Assignment: Here the job is to return only the lines of the material, exactly, from the first one to the line with "Why this movie was taken".

Data excerpts:
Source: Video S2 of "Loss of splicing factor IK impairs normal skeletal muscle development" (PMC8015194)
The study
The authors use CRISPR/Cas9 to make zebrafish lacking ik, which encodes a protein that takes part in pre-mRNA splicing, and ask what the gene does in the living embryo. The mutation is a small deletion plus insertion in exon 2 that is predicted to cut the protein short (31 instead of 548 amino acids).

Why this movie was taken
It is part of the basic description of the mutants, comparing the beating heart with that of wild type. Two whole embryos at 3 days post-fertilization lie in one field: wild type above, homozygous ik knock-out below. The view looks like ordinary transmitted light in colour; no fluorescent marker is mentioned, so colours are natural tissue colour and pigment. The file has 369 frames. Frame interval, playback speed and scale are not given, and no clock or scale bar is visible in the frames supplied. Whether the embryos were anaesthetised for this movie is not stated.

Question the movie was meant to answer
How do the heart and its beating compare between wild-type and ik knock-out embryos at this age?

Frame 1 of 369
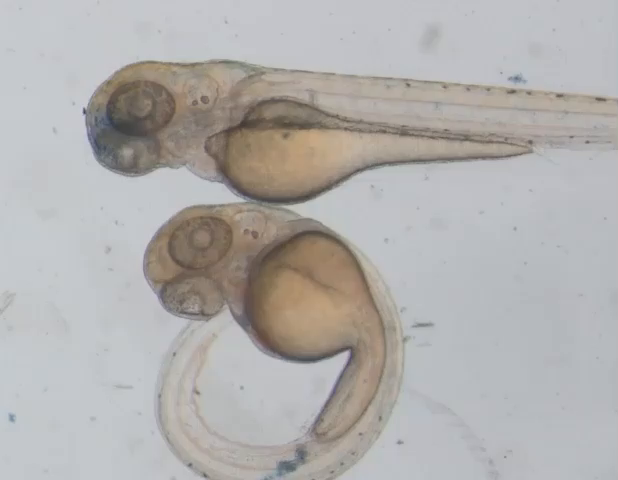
Each embryo relies on a heart of two chambers in series, tucked in the pericardial cavity between the head and the front of the yolk. Normally, pacemaker cells at the inflow end start each beat; the atrium contracts, then the ventricle, and blood goes out to the gills, head and trunk. At this age, small embryos still get much of their oxygen by diffusion, so a poor heart need not kill them. IK is known as a component of the spliceosome, which removes introns before mRNAs are translated. Losing it could impair many tissues at once, including muscle, while maternal product probably carries early development.

The wild type has a straight trunk, a tapering yolk extension and a translucent pericardial bulge under the throat. Its knock-out sibling has formed the same basic parts, including a lensed eye and an ear with two otoliths, so early patterning largely worked. However, its body axis curls ventrally into a loop, its head and eyes are smaller and its yolk remains bulky, suggesting poor growth or yolk use. Its heart region is narrow and hard to resolve between head and yolk. A single frame cannot show beating; the following frames must test rhythm and wall movement.

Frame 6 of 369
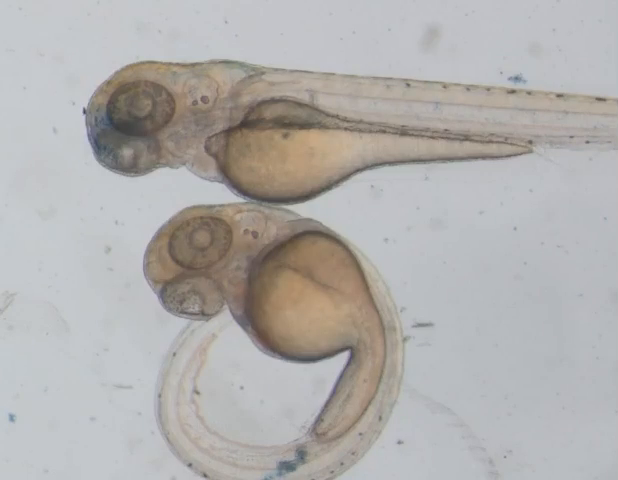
Both hearts are already moving, though neither completes a beat in these six frames. In the wild type, the main chamber inside the pericardial bulge fills with blood and reaches its deepest tint at about frame 6. In the knock-out, the reddish patch between head and yolk behaves as two neighbouring parts: the one next to the ventral pericardial wall deepens while the one nearer the head pales. The picture also sharpens over these frames, but sharpening alone would not push two adjacent regions in opposite directions, so blood shifting between two heart chambers is the likelier reading.

A 3-day zebrafish heart usually beats about two to three times per second. If the movie plays near video rate, six frames would cover only part of one cycle, so nothing can yet be said about rate.

Skeletal muscle is quiet in both embryos. The knock-out's trunk holds its ventral loop without twitching or relaxing, which fits a fixed body curvature better than a passing bend, though anaesthesia cannot be excluded.

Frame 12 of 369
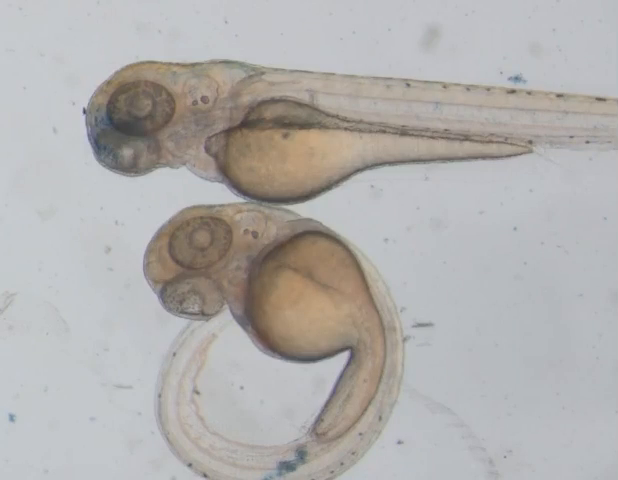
The wild-type heart empties over these frames: its main chamber, full at frame 6, has paled markedly by frame 12. The pericardial outline hardly moves because the heart contracts inside a fluid-filled cavity. The knock-out's heart is at an earlier stage of its own cycle. Its ventral part has begun to pale and the part nearer the head to redden, as expected when blood passes between two chambers in series, although which is atrium and which ventricle cannot be told in this view.

The knock-out's tail still holds its loop, and blood moves inside it. The pinkish, wavy band along the ventral, inner side of the tail is a vessel, probably the caudal vein, because faint grains of blood drift along it from the tail back toward the trunk. Red cells have therefore formed without zygotic IK, perhaps helped by maternal product, and venous return from the tail is working at least to some degree.

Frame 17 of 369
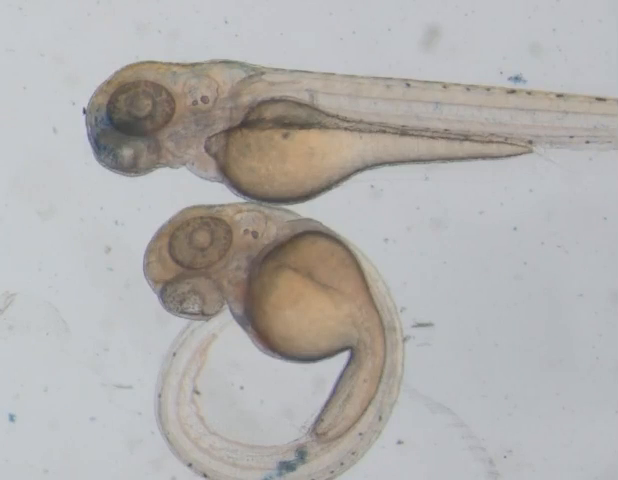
Both hearts have now gone far enough through their cycles for the first comparison. The wild-type chamber was pale at frame 1, full at frame 6 and pale again near frame 12, so one full beat took about 11 frames, and by frame 17 it is refilling. The knock-out has completed only half a cycle since frame 6: its ventral part, full then, is pale now, while the part nearer the head has become red. This first stretch suggests a slower knock-out heart, but one beat is too little to fix a rate.

The two parts of the knock-out's heart alternate instead of darkening together. That fits two chambers that contract in turn, so its pacemaker activity and conduction between chambers appear to work in outline.

The two embryos share one bath, so temperature or anaesthetic would act on both and would not by itself separate their rates. The knock-out's ventral curl remains fixed, and neither trunk twitches.

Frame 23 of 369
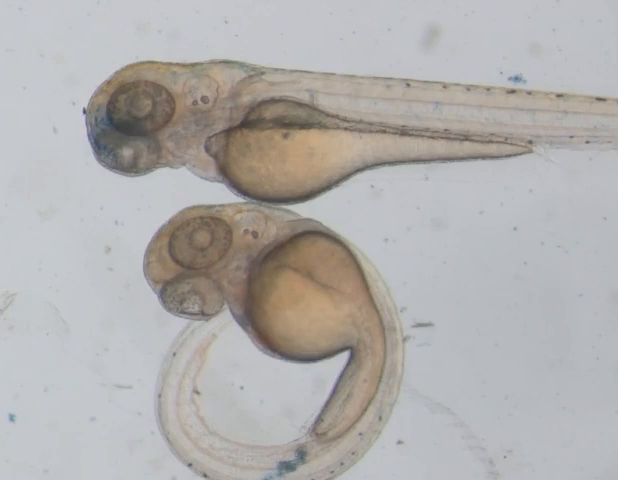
Both hearts keep beating, the knock-out's more slowly. Within these six frames the wild-type chamber fills, peaks near frame 20 and pales again by frame 23, ending its second cycle. In the knock-out, blood shifts from the part nearer the head to the ventral part, which is full again at about frame 22, some 16 frames after its previous filling, against about 11 to 14 for the wild type. Both trunks stay still and the knock-out's curl is unchanged.

The eyes add something about development. The retinal pigment epithelium is usually nearly black by 3 days, yet it is translucent enough in both embryos to show the lens. Because the wild type shares this, a pigment blocker such as PTU, often used for imaging, is a likely cause, though the background does not mention it. The knock-out's eyes are slightly paler still, with scattered granules in the far one, which could reflect delayed or reduced pigment cell maturation, but eye angle and lighting also contribute.

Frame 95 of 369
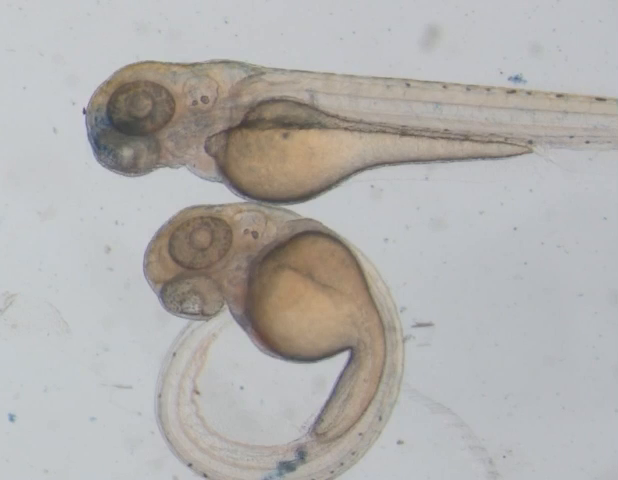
Both hearts beat regularly over this longer stretch, and the knock-out's is clearly slower. The wild-type heart completes about six beats while the knock-out's completes about five, that is, one beat per 12 frames against one per 14 to 15. No pause or dropped beat appears in either. In the knock-out the ventral part of the heart and the part nearer the head keep alternating, so every beat still involves both chambers.

Blood circulates in both embryos. In the wild type, cells move tailward along the line of the dorsal aorta and return along the caudal vein. In the knock-out's loop, cells also run toward the tail tip along the outer, dorsal vessel and back along the wavy inner one, so its heart drives a complete circuit. A dark red streak along the front of the yolk stays in place and may be blood in the cardiac inflow.

The knock-out lacks a large, fluid-swollen pericardium, which often develops in zebrafish with failing hearts. That agrees with a working pump, although oedema can appear later.

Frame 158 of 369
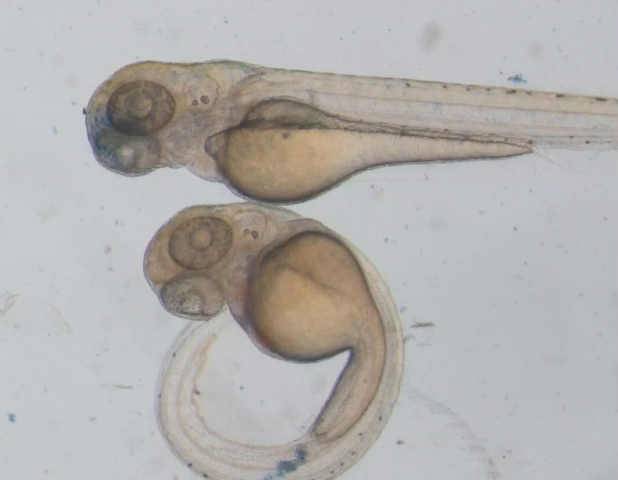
Both hearts go on at the same pace: about five beats for the wild type and a little over four for the knock-out in this stretch. The knock-out's reddish patch is its beating heart. It looks more compact when blood fills mainly one chamber and more diffuse when blood is passing between them, as at frame 158. That explains its changing look without any gain or loss of blood.

The wild-type chamber is fairly pale at frame 158, as it also was at frame 95, because both frames fall outside its full phase. Neither pericardium has swollen, so no fluid build-up is visible.

Blood keeps returning toward the trunk through the wavy inner vessel of the knock-out's tail loop. The slower heart therefore still sustains venous flow, though a tail with poorer flow than normal is not excluded.

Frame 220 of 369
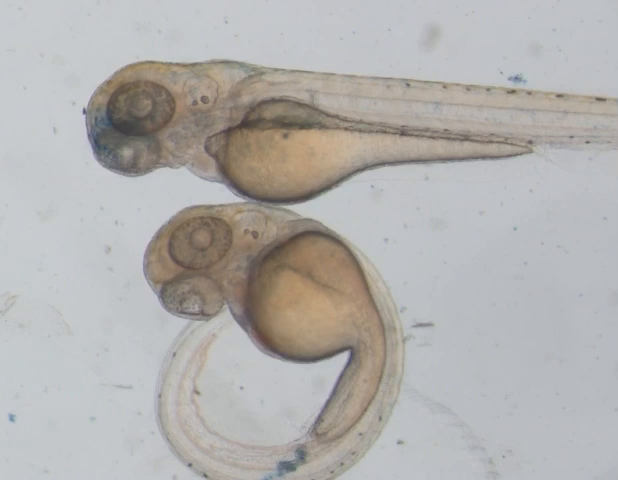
Neither heart has changed its rhythm. Over these frames the wild type adds about five beats and the knock-out a little over four. The wild-type chamber is nearly full at frame 220, so its deeper tint is one phase of a beat. In the knock-out the blood lies mostly in the part of the heart nearer the head, while the ventral part is pale.

A rate about one-fifth lower, kept beat after beat, points to slower pacing more than to failed conduction, because both chambers still alternate. Faulty splicing of transcripts for ion channels or metabolic enzymes in the pacemaker cells is one possible cause. A general delay is another: in normal zebrafish the rate rises from about 137 beats per minute at 48 hours to 171 at 72 hours (PMC13262856), so a younger-stage heart would also be slower. This view cannot separate them.

Neither pericardium has swollen, and the knock-out's ventral curl has not relaxed.

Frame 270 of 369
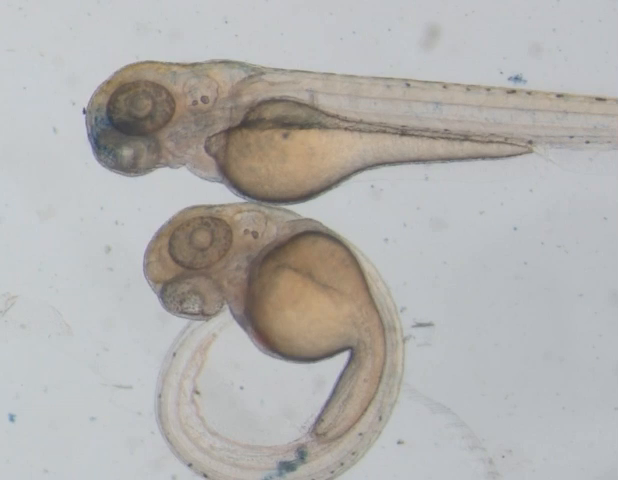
Both hearts continue to beat steadily, about four times in the wild type and three to four times in the knock-out over this stretch. The wild-type pericardial bulge keeps its size while the chamber inside fills and empties. In the knock-out, blood is passing between the two parts of the heart at frame 270, so neither looks strongly filled.

A separate, darker red streak persists low along the front margin of the yolk, beyond the beating part. In zebrafish of this age, the common cardinal veins carry blood across the yolk to the heart's inflow, so venous blood is a reasonable reading of its position. It neither pulses with the beat nor shows cells moving along it. Blood may be lingering there before a slow heart, but a vessel steadily refilled and seen edge-on could look equally constant.

The ventral curl has not relaxed, and neither trunk has visibly changed posture.

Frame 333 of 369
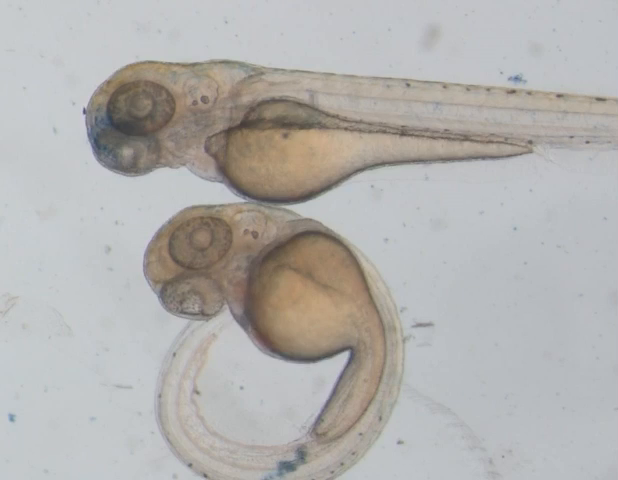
Both hearts beat on without a pause, about five times in the wild type and a little over four times in the knock-out. At frame 333 the wild-type chamber is at its palest, just emptied. In the knock-out the ventral part of the heart is emptied too, while the part nearer the head holds the blood, so the patch has shifted rather than faded. Cells keep returning along the inner vessel of its tail loop, which rules out a stagnant circulation.

The knock-out's tissues remain translucent. In another zebrafish splicing mutant, sart1, forebrain necrosis is the earliest defect, followed by small head and eyes and a reduced heartbeat (PMC7690441). No obvious opacity is visible in this slightly small head, so widespread necrosis looks unlikely at this moment, but earlier or scattered cell death would not be seen here and slow growth could equally explain the size. The ventral curl is unchanged.

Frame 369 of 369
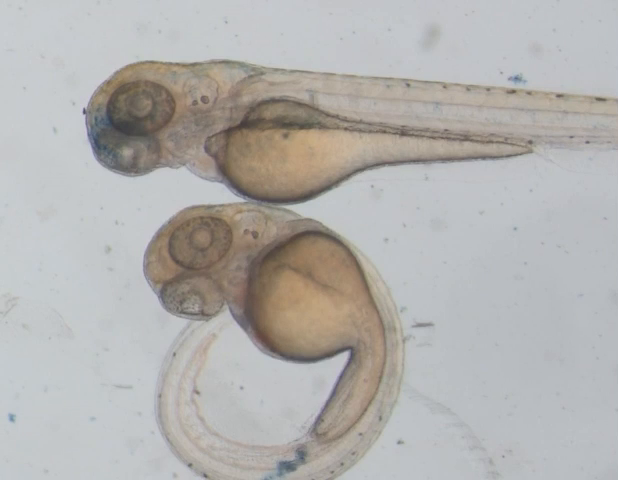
Both hearts end the movie beating as they began. In this last stretch the wild type makes about three beats and the knock-out two to three. At frame 369 the wild-type chamber is again just emptied; in the knock-out, blood has moved from the part nearer the head into the ventral part. Its heart is therefore slower, regular and still driving blood round the tail loop. The swing in tint at its chambers does not shrink over the movie, so it shows no sign of tiring.

The strength of the two beats cannot be ranked from the size of these swings, because the knock-out's heart is partly hidden between head and yolk.

The knock-out's other defects are in whole-body form: a fixed ventral curl, slightly small head and bulky yolk. That breadth fits a splicing factor needed in many tissues. The slow heartbeat could come from faulty splicing in the heart itself or from generally delayed growth.

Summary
Both hearts beat steadily throughout, the knock-out's more slowly. The wild-type heart completes about 31 beats in 369 frames, one per 11.9 frames, as its main chamber fills and pales inside a nearly fixed pericardial outline. The knock-out's heart completes about 25 to 26, one per 14.5 frames, without a pause. Its reddish patch between head and yolk is two neighbouring parts that fill in turn, about half a beat apart, as expected of atrium and ventricle. Its rate is about 18% lower. At an assumed 25–30 frames per second the rates would be about 125–150 and 105–125 beats per minute.

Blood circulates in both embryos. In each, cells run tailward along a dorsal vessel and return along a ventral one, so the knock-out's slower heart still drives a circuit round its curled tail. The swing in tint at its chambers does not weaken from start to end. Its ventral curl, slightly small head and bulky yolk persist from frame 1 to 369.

Expected answer:
Source: Video S2 of "Loss of splicing factor IK impairs normal skeletal muscle development" (PMC8015194)
The study
The authors use CRISPR/Cas9 to make zebrafish lacking ik, which encodes a protein that takes part in pre-mRNA splicing, and ask what the gene does in the living embryo. The mutation is a small deletion plus insertion in exon 2 that is predicted to cut the protein short (31 instead of 548 amino acids).

Why this movie was taken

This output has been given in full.